AUTHOR=Xiong Dong , Ma Xinfang , Yang Huanqiang , Liu Yang , Zhang Qingqing 

TITLE=Experimental and Numerical Simulation of Interlayer Propagation Path of Vertical Fractures in Shale

JOURNAL=Frontiers in Energy Research

VOLUME=Volume 9 - 2021

YEAR=2021

URL=https://www.frontiersin.org/journals/energy-research/articles/10.3389/fenrg.2021.797105

DOI=10.3389/fenrg.2021.797105

ISSN=2296-598X

ABSTRACT=The complex fracture network formed by volume fracturing of shale gas reservoir is very important to the effect of reservoir reconstruction. The existence of bedding interface will change the propagation path of vertical fractures and affect the reservoir reconstruction range in the height direction.
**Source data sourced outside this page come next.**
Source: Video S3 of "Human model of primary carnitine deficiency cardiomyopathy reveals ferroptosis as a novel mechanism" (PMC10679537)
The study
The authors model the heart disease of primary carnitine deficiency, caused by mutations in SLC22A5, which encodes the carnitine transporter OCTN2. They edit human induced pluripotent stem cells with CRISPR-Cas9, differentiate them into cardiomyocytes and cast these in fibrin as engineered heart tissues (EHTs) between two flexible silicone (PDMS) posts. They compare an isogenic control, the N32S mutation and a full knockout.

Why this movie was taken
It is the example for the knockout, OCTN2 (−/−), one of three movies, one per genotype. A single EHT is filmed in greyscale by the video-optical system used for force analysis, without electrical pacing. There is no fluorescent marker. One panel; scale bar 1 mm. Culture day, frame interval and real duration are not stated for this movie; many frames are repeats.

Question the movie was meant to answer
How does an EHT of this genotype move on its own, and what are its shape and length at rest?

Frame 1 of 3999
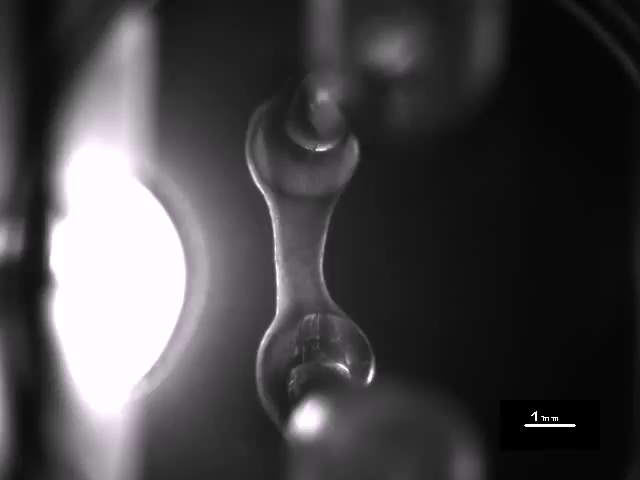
The tissue is a strip of human iPSC-derived cardiomyocytes, probably OCTN2 knockout, that has remodelled its fibrin gel into a cable between two flexible silicone posts. It already bears tension: its free edges curve inward to a waist about 0.9 mm wide, while broad ends, about 2 mm across, wrap the posts, whose facing edges lie roughly 4 mm apart. That shape is expected when cells compact a gel against fixed anchors, and the tissue's passive tension probably balances the posts' elastic recoil.

In such tissues, spontaneous action potentials spread through gap junctions, calcium enters and is released from the sarcoplasmic reticulum, and the sarcomeres shorten together. The posts bend inward, then recoil during relaxation, so post displacement reports force.

OCTN2 imports carnitine, which carries long-chain fatty acids into mitochondria as acylcarnitines. Without it, cardiomyocytes should oxidise less fat and may accumulate lipid, which could weaken contraction or disturb rhythm. Neither metabolism nor lipid is visible here; the unpaced movie tests only the mechanical outcome.

The strip is intact and anchored at both ends, but a single frame cannot show whether it is relaxed or mid-beat. Its resting length must come from the longest position between beats.

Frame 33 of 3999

Therefore, it is of great significance to study the propagation path law of vertical fractures in shale reservoir. Firstly, the mechanical parameters of natural outcrop shale core are tested by three-point bending experiment, and the interlayer propagation path of vertical fractures is studied. Considering the difference between the experimental environment and the actual fracturing conditions of shale reservoir, based on the Cohesive element and considering the fluid-solid-damage coupling in the process of hydraulic fracturing, a two-dimensional numerical model of vertical fracture interlayer propagation is established. The interlayer propagation path of vertical fractures under different reservoir properties and construction parameters is calculated. According to the experimental results, the strength of bedding interface is the weakest, the crack propagation resistance along the bedding interface is the smallest, and the crack propagation path is straight; When the fracture is orthogonal or perpendicular to the bedding interface, the fracture propagation resistance is large, and the fracture appears arc propagation path or deflection. According to the numerical simulation results, the difference between vertical stress and minimum horizontal in-situ stress difference, interlayer in-situ stress difference and interface stiffness will have a significant impact on the propagation path of vertical fractures; Large displacement fluid injection and high viscosity fluid injection help vertical fractures pass through the bedding interface, and low viscosity fracturing fluid helps to open the bedding interface. This research work is helpful to better understand the characteristics of bedding shale and the interlayer propagation law of vertical fractures, and to form the stimulation strategy of shale gas reservoir.